(Extracted data entries)
========

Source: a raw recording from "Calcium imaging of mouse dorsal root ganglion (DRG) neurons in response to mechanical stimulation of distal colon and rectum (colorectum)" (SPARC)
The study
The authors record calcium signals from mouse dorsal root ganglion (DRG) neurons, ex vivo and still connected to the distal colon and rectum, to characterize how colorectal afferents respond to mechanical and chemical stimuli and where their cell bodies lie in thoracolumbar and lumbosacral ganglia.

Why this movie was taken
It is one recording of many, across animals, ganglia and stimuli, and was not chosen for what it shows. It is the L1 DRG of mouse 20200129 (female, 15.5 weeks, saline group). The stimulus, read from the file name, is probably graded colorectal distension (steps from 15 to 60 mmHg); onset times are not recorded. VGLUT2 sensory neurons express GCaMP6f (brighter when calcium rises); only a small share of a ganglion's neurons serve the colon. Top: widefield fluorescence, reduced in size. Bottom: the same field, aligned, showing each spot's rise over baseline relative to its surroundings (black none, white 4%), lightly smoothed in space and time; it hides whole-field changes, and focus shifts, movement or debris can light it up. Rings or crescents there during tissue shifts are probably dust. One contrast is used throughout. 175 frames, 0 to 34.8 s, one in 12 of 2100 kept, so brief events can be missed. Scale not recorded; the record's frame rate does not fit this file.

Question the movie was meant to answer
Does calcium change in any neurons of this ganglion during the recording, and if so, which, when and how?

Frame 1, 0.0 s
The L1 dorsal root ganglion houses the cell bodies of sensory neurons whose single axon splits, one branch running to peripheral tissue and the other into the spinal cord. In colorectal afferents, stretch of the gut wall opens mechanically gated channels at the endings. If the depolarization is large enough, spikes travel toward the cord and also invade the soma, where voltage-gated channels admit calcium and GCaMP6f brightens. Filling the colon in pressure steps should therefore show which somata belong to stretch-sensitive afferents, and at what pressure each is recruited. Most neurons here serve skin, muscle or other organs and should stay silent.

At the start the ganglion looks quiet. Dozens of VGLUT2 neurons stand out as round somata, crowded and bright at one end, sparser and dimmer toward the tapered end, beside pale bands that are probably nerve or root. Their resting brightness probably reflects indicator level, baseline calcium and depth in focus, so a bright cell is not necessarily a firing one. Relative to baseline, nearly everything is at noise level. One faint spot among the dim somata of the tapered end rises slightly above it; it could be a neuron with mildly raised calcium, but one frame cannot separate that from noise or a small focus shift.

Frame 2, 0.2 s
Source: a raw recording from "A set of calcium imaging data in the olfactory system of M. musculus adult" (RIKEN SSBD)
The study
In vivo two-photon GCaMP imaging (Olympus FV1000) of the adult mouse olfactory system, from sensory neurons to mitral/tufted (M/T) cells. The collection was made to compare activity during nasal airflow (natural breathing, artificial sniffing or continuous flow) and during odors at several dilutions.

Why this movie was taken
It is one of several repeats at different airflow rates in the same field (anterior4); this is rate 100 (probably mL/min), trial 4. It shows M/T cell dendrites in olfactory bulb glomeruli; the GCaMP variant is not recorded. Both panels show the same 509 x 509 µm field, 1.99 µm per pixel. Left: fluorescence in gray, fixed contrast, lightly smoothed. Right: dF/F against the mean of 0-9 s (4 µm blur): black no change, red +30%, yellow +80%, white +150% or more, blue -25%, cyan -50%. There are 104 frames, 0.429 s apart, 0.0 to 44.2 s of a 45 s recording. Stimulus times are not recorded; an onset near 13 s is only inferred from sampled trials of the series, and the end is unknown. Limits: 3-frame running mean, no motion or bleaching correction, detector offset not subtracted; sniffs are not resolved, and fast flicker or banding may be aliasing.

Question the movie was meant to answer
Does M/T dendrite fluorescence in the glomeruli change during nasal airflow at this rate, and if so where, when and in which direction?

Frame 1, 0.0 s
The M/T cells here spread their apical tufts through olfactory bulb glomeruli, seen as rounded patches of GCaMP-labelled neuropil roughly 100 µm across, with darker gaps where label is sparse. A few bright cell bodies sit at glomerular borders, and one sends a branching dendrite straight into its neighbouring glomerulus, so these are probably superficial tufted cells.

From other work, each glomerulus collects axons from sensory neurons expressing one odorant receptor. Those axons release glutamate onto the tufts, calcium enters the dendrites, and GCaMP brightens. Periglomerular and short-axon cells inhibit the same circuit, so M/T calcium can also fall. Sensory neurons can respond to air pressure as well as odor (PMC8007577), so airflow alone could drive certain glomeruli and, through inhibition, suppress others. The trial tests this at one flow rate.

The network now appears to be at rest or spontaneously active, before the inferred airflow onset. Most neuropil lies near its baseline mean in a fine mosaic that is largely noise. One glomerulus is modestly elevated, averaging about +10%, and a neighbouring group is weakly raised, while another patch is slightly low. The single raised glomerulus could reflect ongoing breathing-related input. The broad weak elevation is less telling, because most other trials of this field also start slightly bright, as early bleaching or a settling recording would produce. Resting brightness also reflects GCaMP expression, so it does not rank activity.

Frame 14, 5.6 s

========

» REQUIREMENT:
Repeat every entry exactly, please.

» SOLUTION TO THIS TASK:
Source: a raw recording from "Calcium imaging of mouse dorsal root ganglion (DRG) neurons in response to mechanical stimulation of distal colon and rectum (colorectum)" (SPARC)
The study
The authors record calcium signals from mouse dorsal root ganglion (DRG) neurons, ex vivo and still connected to the distal colon and rectum, to characterize how colorectal afferents respond to mechanical and chemical stimuli and where their cell bodies lie in thoracolumbar and lumbosacral ganglia.

Why this movie was taken
It is one recording of many, across animals, ganglia and stimuli, and was not chosen for what it shows. It is the L1 DRG of mouse 20200129 (female, 15.5 weeks, saline group). The stimulus, read from the file name, is probably graded colorectal distension (steps from 15 to 60 mmHg); onset times are not recorded. VGLUT2 sensory neurons express GCaMP6f (brighter when calcium rises); only a small share of a ganglion's neurons serve the colon. Top: widefield fluorescence, reduced in size. Bottom: the same field, aligned, showing each spot's rise over baseline relative to its surroundings (black none, white 4%), lightly smoothed in space and time; it hides whole-field changes, and focus shifts, movement or debris can light it up. Rings or crescents there during tissue shifts are probably dust. One contrast is used throughout. 175 frames, 0 to 34.8 s, one in 12 of 2100 kept, so brief events can be missed. Scale not recorded; the record's frame rate does not fit this file.

Question the movie was meant to answer
Does calcium change in any neurons of this ganglion during the recording, and if so, which, when and how?

Frame 1, 0.0 s
The L1 dorsal root ganglion houses the cell bodies of sensory neurons whose single axon splits, one branch running to peripheral tissue and the other into the spinal cord. In colorectal afferents, stretch of the gut wall opens mechanically gated channels at the endings. If the depolarization is large enough, spikes travel toward the cord and also invade the soma, where voltage-gated channels admit calcium and GCaMP6f brightens. Filling the colon in pressure steps should therefore show which somata belong to stretch-sensitive afferents, and at what pressure each is recruited. Most neurons here serve skin, muscle or other organs and should stay silent.

At the start the ganglion looks quiet. Dozens of VGLUT2 neurons stand out as round somata, crowded and bright at one end, sparser and dimmer toward the tapered end, beside pale bands that are probably nerve or root. Their resting brightness probably reflects indicator level, baseline calcium and depth in focus, so a bright cell is not necessarily a firing one. Relative to baseline, nearly everything is at noise level. One faint spot among the dim somata of the tapered end rises slightly above it; it could be a neuron with mildly raised calcium, but one frame cannot separate that from noise or a small focus shift.

Frame 2, 0.2 s
Source: a raw recording from "A set of calcium imaging data in the olfactory system of M. musculus adult" (RIKEN SSBD)
The study
In vivo two-photon GCaMP imaging (Olympus FV1000) of the adult mouse olfactory system, from sensory neurons to mitral/tufted (M/T) cells. The collection was made to compare activity during nasal airflow (natural breathing, artificial sniffing or continuous flow) and during odors at several dilutions.

Why this movie was taken
It is one of several repeats at different airflow rates in the same field (anterior4); this is rate 100 (probably mL/min), trial 4. It shows M/T cell dendrites in olfactory bulb glomeruli; the GCaMP variant is not recorded. Both panels show the same 509 x 509 µm field, 1.99 µm per pixel. Left: fluorescence in gray, fixed contrast, lightly smoothed. Right: dF/F against the mean of 0-9 s (4 µm blur): black no change, red +30%, yellow +80%, white +150% or more, blue -25%, cyan -50%. There are 104 frames, 0.429 s apart, 0.0 to 44.2 s of a 45 s recording. Stimulus times are not recorded; an onset near 13 s is only inferred from sampled trials of the series, and the end is unknown. Limits: 3-frame running mean, no motion or bleaching correction, detector offset not subtracted; sniffs are not resolved, and fast flicker or banding may be aliasing.

Question the movie was meant to answer
Does M/T dendrite fluorescence in the glomeruli change during nasal airflow at this rate, and if so where, when and in which direction?

Frame 1, 0.0 s
The M/T cells here spread their apical tufts through olfactory bulb glomeruli, seen as rounded patches of GCaMP-labelled neuropil roughly 100 µm across, with darker gaps where label is sparse. A few bright cell bodies sit at glomerular borders, and one sends a branching dendrite straight into its neighbouring glomerulus, so these are probably superficial tufted cells.

From other work, each glomerulus collects axons from sensory neurons expressing one odorant receptor. Those axons release glutamate onto the tufts, calcium enters the dendrites, and GCaMP brightens. Periglomerular and short-axon cells inhibit the same circuit, so M/T calcium can also fall. Sensory neurons can respond to air pressure as well as odor (PMC8007577), so airflow alone could drive certain glomeruli and, through inhibition, suppress others. The trial tests this at one flow rate.

The network now appears to be at rest or spontaneously active, before the inferred airflow onset. Most neuropil lies near its baseline mean in a fine mosaic that is largely noise. One glomerulus is modestly elevated, averaging about +10%, and a neighbouring group is weakly raised, while another patch is slightly low. The single raised glomerulus could reflect ongoing breathing-related input. The broad weak elevation is less telling, because most other trials of this field also start slightly bright, as early bleaching or a settling recording would produce. Resting brightness also reflects GCaMP expression, so it does not rank activity.

Frame 14, 5.6 s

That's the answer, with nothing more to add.